[Items listed in a dataset]
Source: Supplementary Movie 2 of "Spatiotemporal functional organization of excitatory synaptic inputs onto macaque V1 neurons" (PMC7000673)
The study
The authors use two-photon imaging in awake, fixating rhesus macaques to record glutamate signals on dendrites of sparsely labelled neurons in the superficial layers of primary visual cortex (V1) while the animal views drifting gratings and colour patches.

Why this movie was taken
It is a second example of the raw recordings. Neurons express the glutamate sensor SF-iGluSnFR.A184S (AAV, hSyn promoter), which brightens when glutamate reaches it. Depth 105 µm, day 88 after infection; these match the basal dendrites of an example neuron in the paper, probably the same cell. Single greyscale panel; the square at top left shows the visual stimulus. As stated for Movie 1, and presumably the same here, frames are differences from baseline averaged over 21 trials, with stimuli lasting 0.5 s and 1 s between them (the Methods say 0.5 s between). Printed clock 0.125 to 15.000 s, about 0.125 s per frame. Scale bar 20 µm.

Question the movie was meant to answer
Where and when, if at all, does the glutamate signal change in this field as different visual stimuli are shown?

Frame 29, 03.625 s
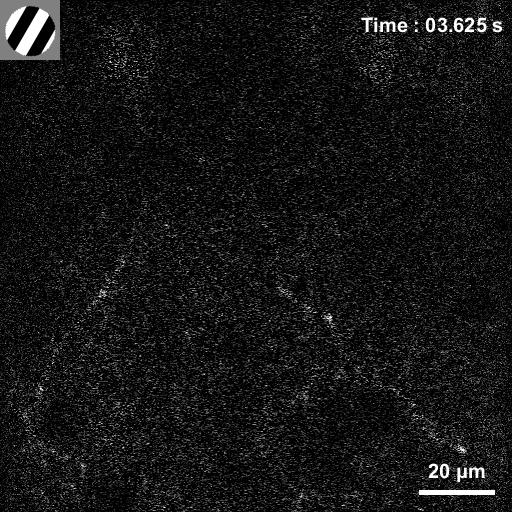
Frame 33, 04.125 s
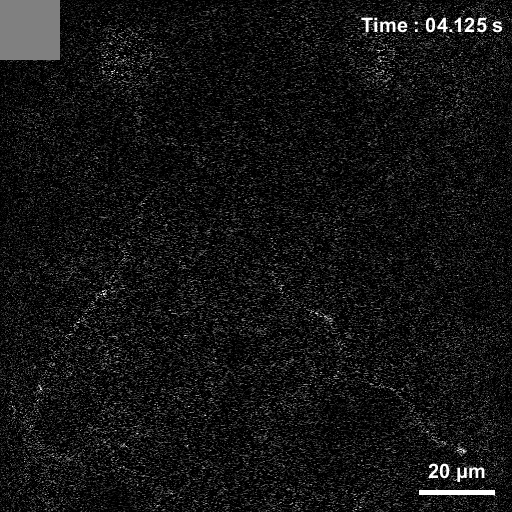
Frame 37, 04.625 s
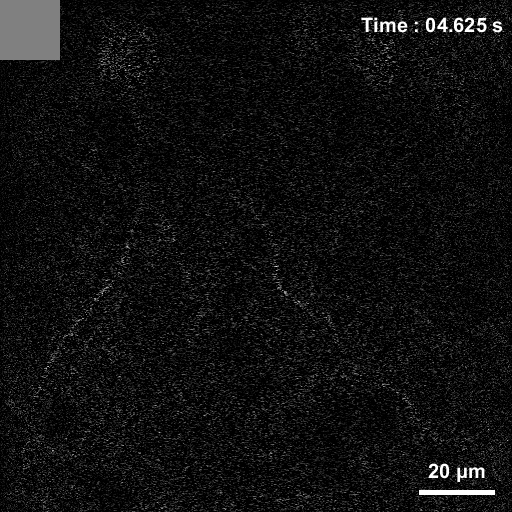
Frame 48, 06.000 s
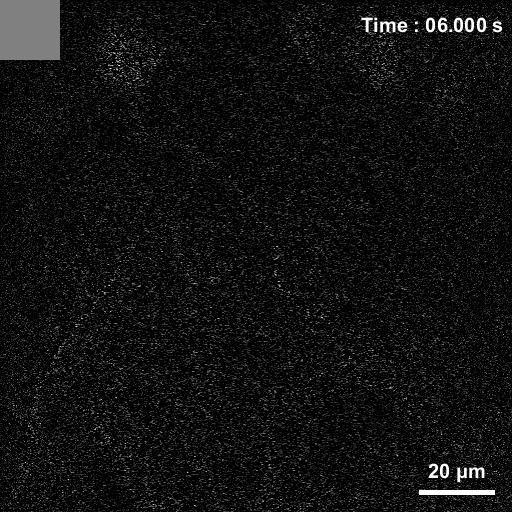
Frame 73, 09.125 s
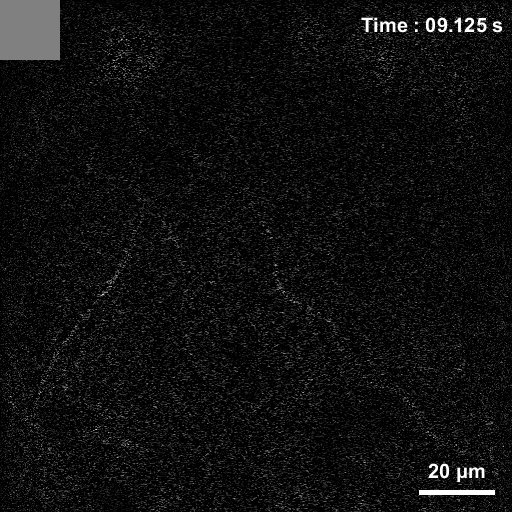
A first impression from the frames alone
One mid-shaft site answers the steeper oblique grating, cyan onset and black offset. The late spot after the black disc (frames 117-120) was linked to cyan in the notes, but it also appears to match, within about 1-2 µm by eye, the mid-shaft site driven by the steeper oblique grating (frames 29 and 31). Light increment alone therefore looks incomplete: every grating contains light bars, yet the vertical and shallow oblique gratings left this site nearly silent. An orientation-selective input with a preference for light increments, or several differently tuned inputs on one short stretch, could explain it. The offset response was still rising when the movie ended, which is slower than most onset responses.

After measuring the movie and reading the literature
Two neighbouring inputs; one brightens after black disappears
What looked like one spot on a monkey visual-cortex dendrite is two spots about 1.5 micrometres apart: one answers a tilted grating, and the other answers cyan, more weakly magenta, and also brightens in the half second after a black disc disappears.

Two things limit this result. There are no single trials or eye traces, and this recording's colours were probably not luminance-matched. The cause of the late response is therefore untested.

The first reader proposed that one place on the left oblique dendrite answers the steeper grating, cyan onset and black offset. The responses are real, but the place is not single. Along the branch the grating spot sits at 68.7±0.13 px and the cyan spot at 74.5±0.11 px, with no overlap in any of four frames each. 2D fits give the same 1.5 µm gap. Local image shift is at most 0.43 px, and recurring sites repeat within 1.5 px. A two-component fit shows each spot nearly silent to the other's stimulus. The reader's refutation condition is met for grating against cyan.

The late spot lies 0.2 µm from cyan's. It is absent during black and clear in frames 118 to 120, 18.6 robust s.d. above the field. Black onset excites a different spot, 5 µm away. Among onset-defined sites it is 1 of 85 silent site-stimulus pairs to brighten afterwards, and remains the only one with 75 sites (1 of 353); at a low threshold 6 of 85 pass. Late signals after yellow and magenta on the same branch reach over half its size, though they do not rise.

It could be an input preferring light increments, or a cone-opponent input rebounding as black returns to grey. Silence after yellow offset argues against a simple blue-increment input. Movie 1 shows 4 of 46 cyan-silent sites brightening after cyan, all driven by magenta onset, but 0 of 26 after red; a rule linking late signals to preferred colour was not supported in two of three tests. I claim no general rule. A few odd trials or gaze shifts stay possible at about 30%.

The source paper already says adjacent inputs can differ between orientation and colour and maps them interdigitated (Fig. 2; Supp. Fig. 6). It measures responses only during stimuli. This recording appears in Fig. 5 and Supp. Figs 1 and 2, with no offset analysis that I found. Cell-level papers describe sign-specific cone signals in V1. What is left is one cyan-driven spot with a delayed black-offset response: a new case of a known kind. Single trials with white and blue discs and longer blanks would test it.

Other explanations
1. ONE SITE, one orientation-selective light-increment input (reader's first option). Against: 5.8 px separation, 0 of 4 overlapping single-frame centres, mutual silence. About 4%.
2. SEVERAL DIFFERENTLY TUNED INPUTS on a short stretch (reader's second option): supported for grating versus cyan. Cyan and after-black may still be two inputs closer than resolution; not excluded, about 30%.
3. IMAGE SHIFT. Against: local shift at most 0.43 px. About 1%.
4. LATE SPOT IS NOISE. Against: 18.6 robust s.d., three consecutive frames, on the cyan site. For: weaker late peaks exist elsewhere on this branch. About 4%.
5. FEW TRIALS OR GAZE SHIFT after offset. For: slow rise; loose 2-degree fixation window against a 1-degree patch. Against: no comparable event at the other 7 sites silent during black. Cannot be run; about 30%.
6. NEXT STIMULUS leaking in. Against: present from frame 118; random order. About 3%.
7. SLOW SENSOR DECAY from black onset. Against: B is silent during black; the black-onset spot is 20 px (5 µm) away. About 1%.
8. OUT-OF-PLANE OR NEIGHBOURING AXON/DENDRITE SIGNAL on the shaft. Stated axial resolution is 2 µm; not testable in one plane. About 10%.

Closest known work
NEAREST: PMC7000673 (opened, source): same recording; already reports adjacent inputs with mixed orientation and colour preferences. Left as new: only a response after black offset at one cyan-preferring site.

PMC8055908 (opened passages; macaque V1 calcium imaging): sign-specific cone clusters, +S ON and -S OFF cells. Same: signed colour signals in superficial V1. Differs: cell bodies, not dendritic input spots; no black-offset/cyan pairing in the passages read.

PMC9596481 (opened passages): cone-opponent ON/OFF domains, S-ON bias to blobs. Same: supplies candidate inputs for B. Differs: cell and map level.

PMC8755737 (opened passages): V1 responses to black and white surface switches. Differs: not colour, not input spots; no offset result in the passages read.

Not opened, seen in listings only: PMC10250197, PMC8920507, PMC6391066.

Established knowledge, not tested here: ON and opponent cells commonly respond when the opposite stimulus is removed.

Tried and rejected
- One shared site: rejected by centroids and two-component fit.
- Registration shift: rejected globally and locally.
- Blue-increment input alone: predicts a response after yellow offset, which is absent.
- General rule linking late signal to preferred colour: Movie 2 late-after-black vs cyan onset n=8, rho 0.38, p=0.35; Movie 1 late-after-red vs cyan onset rho 0.14, p=0.49; late-after-cyan vs red onset n=46, rho 0.38, p=0.009 uncorrected. Not claimed.
- Uniqueness at every threshold: fails at late >15 (6 of 85).
- First search of all late-dominant peaks (96 in Movie 2, 52 in Movie 1) picked up shaft and cell bodies; replaced by onset-defined sites.
- Two Movie 1 examples after red offset (206,308 and 219,439), striking in raw traces, were not kept: 0 of 26 red-silent onset-defined sites passed.

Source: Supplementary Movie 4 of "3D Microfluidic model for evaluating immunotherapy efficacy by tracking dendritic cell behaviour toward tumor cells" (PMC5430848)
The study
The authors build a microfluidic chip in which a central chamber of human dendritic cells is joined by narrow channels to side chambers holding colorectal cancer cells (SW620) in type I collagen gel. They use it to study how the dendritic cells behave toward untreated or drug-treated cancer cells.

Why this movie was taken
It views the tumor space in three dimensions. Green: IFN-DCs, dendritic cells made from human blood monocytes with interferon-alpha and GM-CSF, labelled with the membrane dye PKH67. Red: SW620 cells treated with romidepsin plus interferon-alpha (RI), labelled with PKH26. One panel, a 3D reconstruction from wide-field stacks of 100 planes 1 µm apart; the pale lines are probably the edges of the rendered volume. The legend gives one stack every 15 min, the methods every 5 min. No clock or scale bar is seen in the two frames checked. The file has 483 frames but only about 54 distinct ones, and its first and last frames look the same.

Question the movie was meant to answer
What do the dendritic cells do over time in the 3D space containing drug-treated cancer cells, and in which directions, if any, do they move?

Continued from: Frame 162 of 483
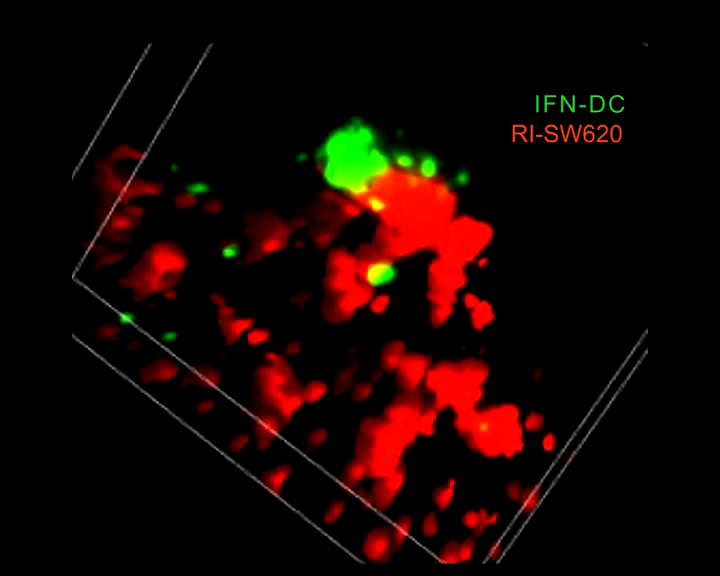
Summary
Human IFN-DCs crawl and change shape in type I collagen while the treated SW620 cells stay fixed. In other work, interferon-alpha increases romidepsin-induced HMGB1 release by SW620 cells (PMC5041985); no such signal is visible here. One run spans 16 stacks (frames 1–161), about 75 min at 5 min per stack or 3.75 h at 15 min, then restarts at frame 162; the file shows it three times.

A large IFN-DC mass borders the main tumor aggregate from the start and stays there, though its outline varies partly with brightness. Scattered IFN-DCs mostly make moves under a cell width per stack and often reverse. One IFN-DC overlaps a clump, carries both dyes most fully near frame 63 (about 30 min or 1.5 h), and pulls off a stationary tumor body between frames 92 and 113. It keeps weak PKH26 for about two stacks, then loses it. By frame 142 (about 70 min or 3.5 h) it has entered open gel, where it slows. This fits amoeboid stop-and-go crawling. PKH26 fluctuates and declines across the whole field, so dimming does not show tumor cell death.

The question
The movie answers this partly. IFN-DCs move, change shape, approach or overlap tumor bodies and leave again, but they share no sustained direction. The roaming cell makes one nearly straight three-step run past a small tumor body toward a larger clump (1–32), stalls short of it and backs off (42–71). The doubly labelled cell meets its clump (1–63), heads toward the large aggregate (71–113), then veers away (142–161); its net shift is about a sixth of its path. These paths favour local probing, but so few tracked cells cannot exclude weak chemotaxis. The large mass at the tumor border could reflect earlier recruitment, but its arrival is not shown. Engulfment is not demonstrated. Frame 162 is a restart, not a response. There is no untreated control, scale or certain interval.

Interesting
First, one IFN-DC seems to carry a little tumor dye off a body that stays behind. In the study's companion movie of phagocytosis, a small tumor body disappears after contact and the IFN-DC soon shows no clear PKH26, so loss of dye alone does not exclude uptake; the persistence of the body here does argue against swallowing it whole. A nibble, as in trogocytosis, or an adhering fragment is possible. I am fairly confident that some dye moved with the cell, but not that it was inside. Confocal imaging with a pH-sensitive tumor label, with and without actin inhibition, would test this.

Second, scattered IFN-DCs differ in mobility: one roams while its nearest neighbour barely shifts, and that neighbour carries weak PKH26 from the start with no tumor cell beside it. In other work, antigen capture slows immature dendritic cells (PMC4491822), so it may have fed earlier; it may also be a fragment, or differ in viability or local collagen. I am confident of the difference, not its cause. Tracking many cells with nuclear, viability and CCR7 or CD83 labels, alongside collagen imaging, would help.

Third, the IFN-DC mass, and a small IFN-DC body on the same border, stay put while single cells wander. Cell adhesion, local retention signals or initial seeding could explain it. I am confident that they persist, but not that the mass is a tumor-induced cluster. Imaging from loading, with untreated tumor and tumor-free controls plus chemokine or formyl-peptide receptor blockade, would distinguish these.

**Your instructions:** Copy each line of the entries in which the string "Supplementary" is found.

**Output for this exercise:**
Source: Supplementary Movie 2 of "Spatiotemporal functional organization of excitatory synaptic inputs onto macaque V1 neurons" (PMC7000673)
Source: Supplementary Movie 4 of "3D Microfluidic model for evaluating immunotherapy efficacy by tracking dendritic cell behaviour toward tumor cells" (PMC5430848)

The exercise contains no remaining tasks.